(Dataset records)
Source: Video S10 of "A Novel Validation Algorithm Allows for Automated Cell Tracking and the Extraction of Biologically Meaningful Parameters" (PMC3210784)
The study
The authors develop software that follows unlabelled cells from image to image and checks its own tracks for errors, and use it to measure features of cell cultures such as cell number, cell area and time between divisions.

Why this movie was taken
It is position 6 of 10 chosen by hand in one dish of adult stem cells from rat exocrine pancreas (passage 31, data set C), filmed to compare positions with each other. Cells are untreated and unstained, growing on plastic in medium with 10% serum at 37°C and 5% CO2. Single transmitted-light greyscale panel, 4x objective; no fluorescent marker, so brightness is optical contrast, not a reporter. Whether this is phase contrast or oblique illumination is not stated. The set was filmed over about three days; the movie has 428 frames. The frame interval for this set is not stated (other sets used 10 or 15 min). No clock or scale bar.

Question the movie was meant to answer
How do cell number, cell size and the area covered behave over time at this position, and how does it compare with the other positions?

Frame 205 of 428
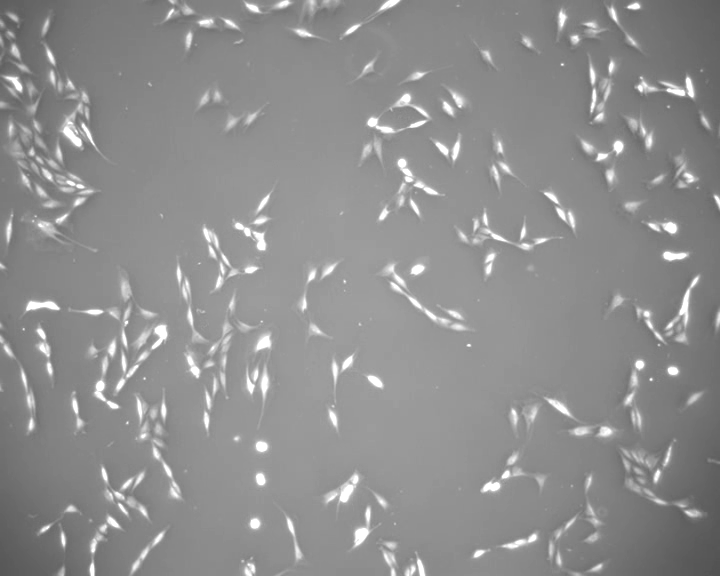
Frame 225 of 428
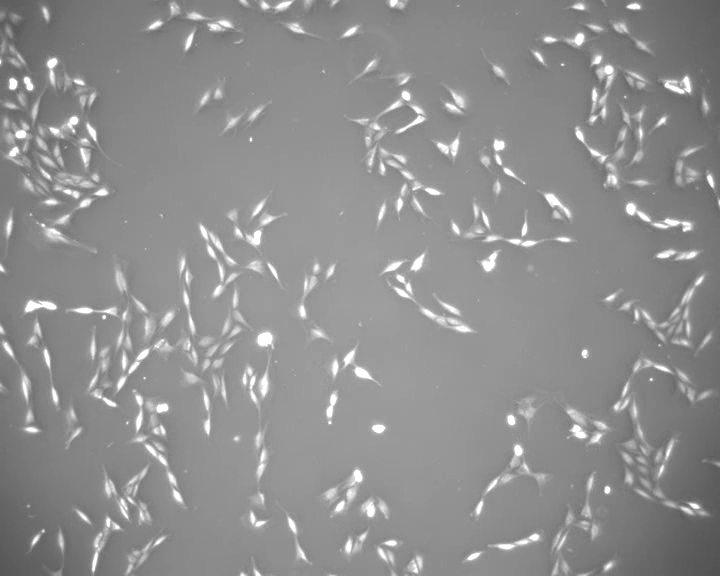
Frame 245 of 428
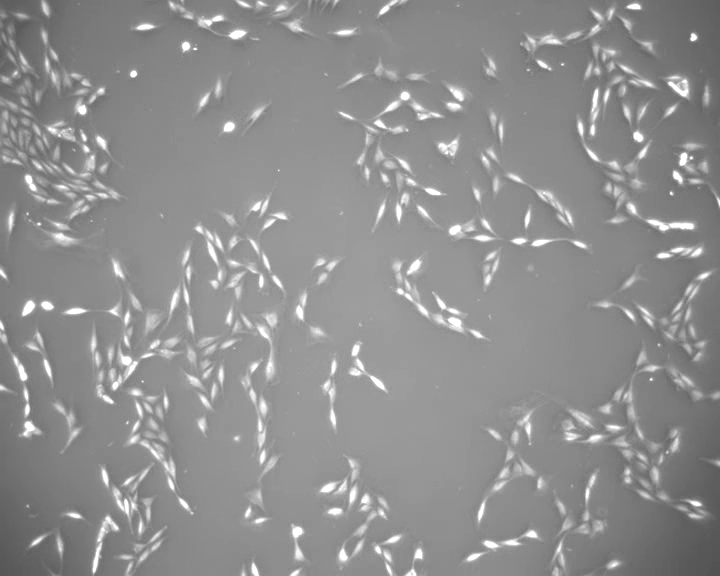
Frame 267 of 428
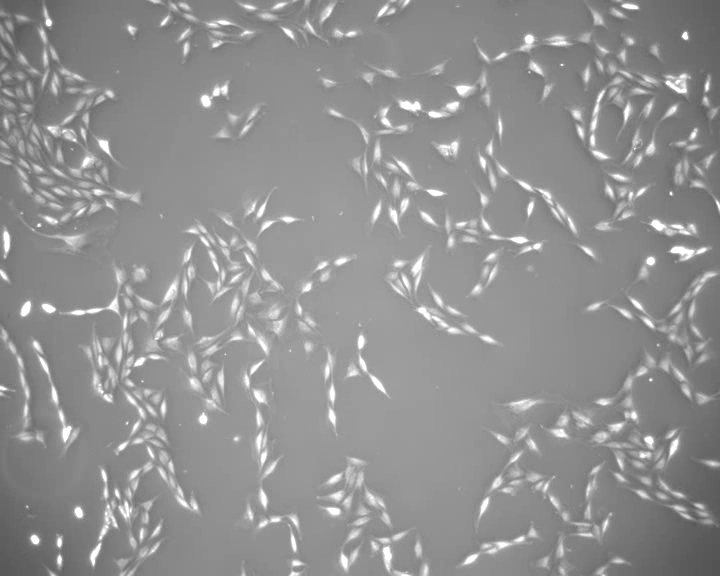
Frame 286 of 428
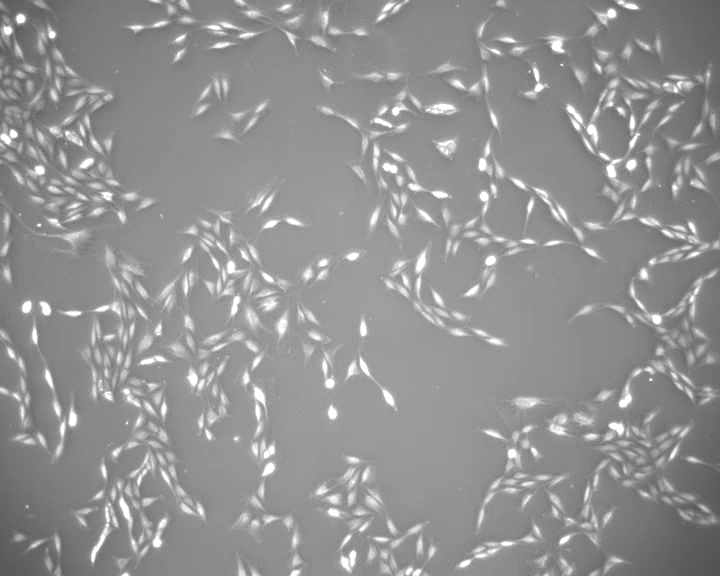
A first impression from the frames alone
Oversized cells keep recurring in one patch, possibly a giant (polyploid) sublineage that still enters mitosis. Seen: a very large bright body at 208-225, larger than ordinary round mitotic cells, is followed in the same place by a broad, dim, granular cell at about 257-293. A large bright body returns by 297, and it and nearby cells give about five round bodies by 304-308. Large flat cells, some with a visible nucleus-like disc, stand there at 354-391. Oversized bright bodies appear at 403-407, and a large sphere at 428. The notes treat these as separate events, but their shared position suggests related cells. Known: failed cytokinesis or mitotic slippage can make tetraploid cells, and these can later divide abnormally into more than two daughters. Inference: one failed division around 205-232 may have founded a large-cell line that recycled at about 300 and again near 400-428. A thick cell with a broad dim skirt sits close to this spot from frame 1 and may be the ancestor. The sampled frames do not prove this lineage.

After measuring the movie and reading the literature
One large cell founds a large-cell family
In this one film of rat pancreatic stem cells, a cell that was already unusually large when filming began gave rise, through seven ordinary two-way divisions, to daughters and granddaughters that were also unusually large; why they are large was not tested.

What cannot be shown comes first: DNA content and nucleus number are not measurable here, and the late large cells were not linked to the family one by one. Polyploidy is therefore an inference.

What is seen is a family. The first reader suspected that oversized cells in one patch were relatives and guessed that a failed division at 205-232 founded them. The kinship holds; the failed division does not. At full frame rate the cells trace to one thick, skirted cell present in frame 1. It rounds at 138 and divides in two. Its daughters round at 220 and 230 and each visibly complete division. Three granddaughters divide almost together at 298-308 and the fourth at 314-320. The 'five bodies from one giant' are three adjacent two-way divisions caught partway. In all, 7 of 7 divisions were two-way; one identity rests on size after a neighbour crossing.

Of seven rounded members, six could be measured cleanly at the lower threshold, and all six exceed the population's 95th percentile in area (115-151 px against a median of 71). Two small neighbours dividing in the same patch were narrower, 8.0-8.2 px against 10.0-10.8, which speaks against a local optical effect. Size was thus regained over three generations.

Several measurements limit the claim. More than half of the large rounding events, 17 of 31, lie outside this patch. In all five positions nearby mitoses are similar in size one cycle apart (r 0.11-0.23), but equally or more so within 30 frames (0.19-0.32), so this cannot separate inheritance from kinship or local conditions. I make no general claim from it. The volume ratio runs from 1.5 to 3 with the method. The founder took at least 137 frames to divide, so speed is not uniformly normal.

Later, one large cell stays rounded for about 20 frames and respreads undivided: slippage or contraction. Two large cells split in two at 408-410, and another is round at the last frame.

An established near-tetraploid clone fits: newly doubled cells often divide multipolarly, not seen here, while long-passaged rat cardiac cells are known to cycle as tetraploids. A larger cell type fits as well. The source figures opened, including Fig 13 for this experiment, show averages, life times and trees, not this family; Fig S1 was not available. The result is one clean pedigree of a known kind.

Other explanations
(a) Failed cytokinesis at 205-232: against the films, both mitoses complete. Under 5%. A failure before frame 1 is untestable.
(b) One giant dividing into five: rejected, three neighbouring two-way divisions. Under 3%.
(c) Overlap of normal cells: rejected for F, A, B, P, R, single isolated round bodies; possible for late crowded ones. Under 5%.
(d) Optical effect of place or focus: small neighbours dividing in the same patch are narrower (2 of 2) and detrending leaves the excess. But saturated video exaggerates thick cells, and the short-lag correlation shows a place effect is possible. About 8%.
(e) Inherited large size without extra chromosomes (cell type, adhesion): fits all the data, about 40%.
(f) Binucleate founder: two-lobed look at 98-110; untested, a version of the ploidy account.
(g) Mitotic slippage at 362-383: could equally be contraction; about 35%.

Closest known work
Nearest, PMC6565746 (opened, passages): cultured mouse and rat c-kit+ cardiac interstitial cells become mononuclear tetraploid, shown by karyotype and flow cytometry, and proliferate beyond 50 passages. Same: long-passaged rodent adult stem-like culture in which tetraploid cells cycle. Differs: heart, ploidy measured, no pedigree in the passages read.
PMC7250578 (opened, passages): newly induced tetraploid DLD-1/RPE-1 cells mostly divide multipolarly, later near-tetraploid with normal centrosomes. Differs: induced, human.
PMC13267767 (opened, passages): 158 lineages after induced doubling in HCT116; proliferative ones first divide bipolarly. Differs: induced; frequent multipolar division and death.
PMC9708068 (search result only): sister symmetry of proliferation, not size.
Left as new: one unlabelled, untreated three-generation pedigree of large cells in rat pancreatic culture; ploidy not shown.

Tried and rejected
Failed division at 205-232; division into five; overlap. First clustering test (p=0.002 in all five) not trusted; with detrending, debris removal and tile-stratified permutation the main movie fell from 30 against 13.6 expected to 20 against 12.9 (p=0.01), and S9 was not significant (p=0.11). Neighbourhood size correlation as proof of general inheritance: dropped, because short-lag correlation is as strong, and in the main movie it persists without the patch (0.158), so this family does not drive it. The S9 patch viewed looked like an ordinary compact colony; the repeated S11 event at (408,346) looked like a persistent ring-like body. First attempt at the statistics gave no output. 'Normal speed' for the whole family: dropped, F took at least 137 frames and only one small-neighbour family was timed (96-102 frames).

Task statement: Only the text of the entries belongs in the answer, copied exactly; the pictures stay out.

Reply:
Source: Video S10 of "A Novel Validation Algorithm Allows for Automated Cell Tracking and the Extraction of Biologically Meaningful Parameters" (PMC3210784)
The study
The authors develop software that follows unlabelled cells from image to image and checks its own tracks for errors, and use it to measure features of cell cultures such as cell number, cell area and time between divisions.

Why this movie was taken
It is position 6 of 10 chosen by hand in one dish of adult stem cells from rat exocrine pancreas (passage 31, data set C), filmed to compare positions with each other. Cells are untreated and unstained, growing on plastic in medium with 10% serum at 37°C and 5% CO2. Single transmitted-light greyscale panel, 4x objective; no fluorescent marker, so brightness is optical contrast, not a reporter. Whether this is phase contrast or oblique illumination is not stated. The set was filmed over about three days; the movie has 428 frames. The frame interval for this set is not stated (other sets used 10 or 15 min). No clock or scale bar.

Question the movie was meant to answer
How do cell number, cell size and the area covered behave over time at this position, and how does it compare with the other positions?

Frame 205 of 428
Frame 225 of 428
Frame 245 of 428
Frame 267 of 428
Frame 286 of 428
A first impression from the frames alone
Oversized cells keep recurring in one patch, possibly a giant (polyploid) sublineage that still enters mitosis. Seen: a very large bright body at 208-225, larger than ordinary round mitotic cells, is followed in the same place by a broad, dim, granular cell at about 257-293. A large bright body returns by 297, and it and nearby cells give about five round bodies by 304-308. Large flat cells, some with a visible nucleus-like disc, stand there at 354-391. Oversized bright bodies appear at 403-407, and a large sphere at 428. The notes treat these as separate events, but their shared position suggests related cells. Known: failed cytokinesis or mitotic slippage can make tetraploid cells, and these can later divide abnormally into more than two daughters. Inference: one failed division around 205-232 may have founded a large-cell line that recycled at about 300 and again near 400-428. A thick cell with a broad dim skirt sits close to this spot from frame 1 and may be the ancestor. The sampled frames do not prove this lineage.

After measuring the movie and reading the literature
One large cell founds a large-cell family
In this one film of rat pancreatic stem cells, a cell that was already unusually large when filming began gave rise, through seven ordinary two-way divisions, to daughters and granddaughters that were also unusually large; why they are large was not tested.

What cannot be shown comes first: DNA content and nucleus number are not measurable here, and the late large cells were not linked to the family one by one. Polyploidy is therefore an inference.

What is seen is a family. The first reader suspected that oversized cells in one patch were relatives and guessed that a failed division at 205-232 founded them. The kinship holds; the failed division does not. At full frame rate the cells trace to one thick, skirted cell present in frame 1. It rounds at 138 and divides in two. Its daughters round at 220 and 230 and each visibly complete division. Three granddaughters divide almost together at 298-308 and the fourth at 314-320. The 'five bodies from one giant' are three adjacent two-way divisions caught partway. In all, 7 of 7 divisions were two-way; one identity rests on size after a neighbour crossing.

Of seven rounded members, six could be measured cleanly at the lower threshold, and all six exceed the population's 95th percentile in area (115-151 px against a median of 71). Two small neighbours dividing in the same patch were narrower, 8.0-8.2 px against 10.0-10.8, which speaks against a local optical effect. Size was thus regained over three generations.

Several measurements limit the claim. More than half of the large rounding events, 17 of 31, lie outside this patch. In all five positions nearby mitoses are similar in size one cycle apart (r 0.11-0.23), but equally or more so within 30 frames (0.19-0.32), so this cannot separate inheritance from kinship or local conditions. I make no general claim from it. The volume ratio runs from 1.5 to 3 with the method. The founder took at least 137 frames to divide, so speed is not uniformly normal.

Later, one large cell stays rounded for about 20 frames and respreads undivided: slippage or contraction. Two large cells split in two at 408-410, and another is round at the last frame.

An established near-tetraploid clone fits: newly doubled cells often divide multipolarly, not seen here, while long-passaged rat cardiac cells are known to cycle as tetraploids. A larger cell type fits as well. The source figures opened, including Fig 13 for this experiment, show averages, life times and trees, not this family; Fig S1 was not available. The result is one clean pedigree of a known kind.

Other explanations
(a) Failed cytokinesis at 205-232: against the films, both mitoses complete. Under 5%. A failure before frame 1 is untestable.
(b) One giant dividing into five: rejected, three neighbouring two-way divisions. Under 3%.
(c) Overlap of normal cells: rejected for F, A, B, P, R, single isolated round bodies; possible for late crowded ones. Under 5%.
(d) Optical effect of place or focus: small neighbours dividing in the same patch are narrower (2 of 2) and detrending leaves the excess. But saturated video exaggerates thick cells, and the short-lag correlation shows a place effect is possible. About 8%.
(e) Inherited large size without extra chromosomes (cell type, adhesion): fits all the data, about 40%.
(f) Binucleate founder: two-lobed look at 98-110; untested, a version of the ploidy account.
(g) Mitotic slippage at 362-383: could equally be contraction; about 35%.

Closest known work
Nearest, PMC6565746 (opened, passages): cultured mouse and rat c-kit+ cardiac interstitial cells become mononuclear tetraploid, shown by karyotype and flow cytometry, and proliferate beyond 50 passages. Same: long-passaged rodent adult stem-like culture in which tetraploid cells cycle. Differs: heart, ploidy measured, no pedigree in the passages read.
PMC7250578 (opened, passages): newly induced tetraploid DLD-1/RPE-1 cells mostly divide multipolarly, later near-tetraploid with normal centrosomes. Differs: induced, human.
PMC13267767 (opened, passages): 158 lineages after induced doubling in HCT116; proliferative ones first divide bipolarly. Differs: induced; frequent multipolar division and death.
PMC9708068 (search result only): sister symmetry of proliferation, not size.
Left as new: one unlabelled, untreated three-generation pedigree of large cells in rat pancreatic culture; ploidy not shown.

Tried and rejected
Failed division at 205-232; division into five; overlap. First clustering test (p=0.002 in all five) not trusted; with detrending, debris removal and tile-stratified permutation the main movie fell from 30 against 13.6 expected to 20 against 12.9 (p=0.01), and S9 was not significant (p=0.11). Neighbourhood size correlation as proof of general inheritance: dropped, because short-lag correlation is as strong, and in the main movie it persists without the patch (0.158), so this family does not drive it. The S9 patch viewed looked like an ordinary compact colony; the repeated S11 event at (408,346) looked like a persistent ring-like body. First attempt at the statistics gave no output. 'Normal speed' for the whole family: dropped, F took at least 137 frames and only one small-neighbour family was timed (96-102 frames).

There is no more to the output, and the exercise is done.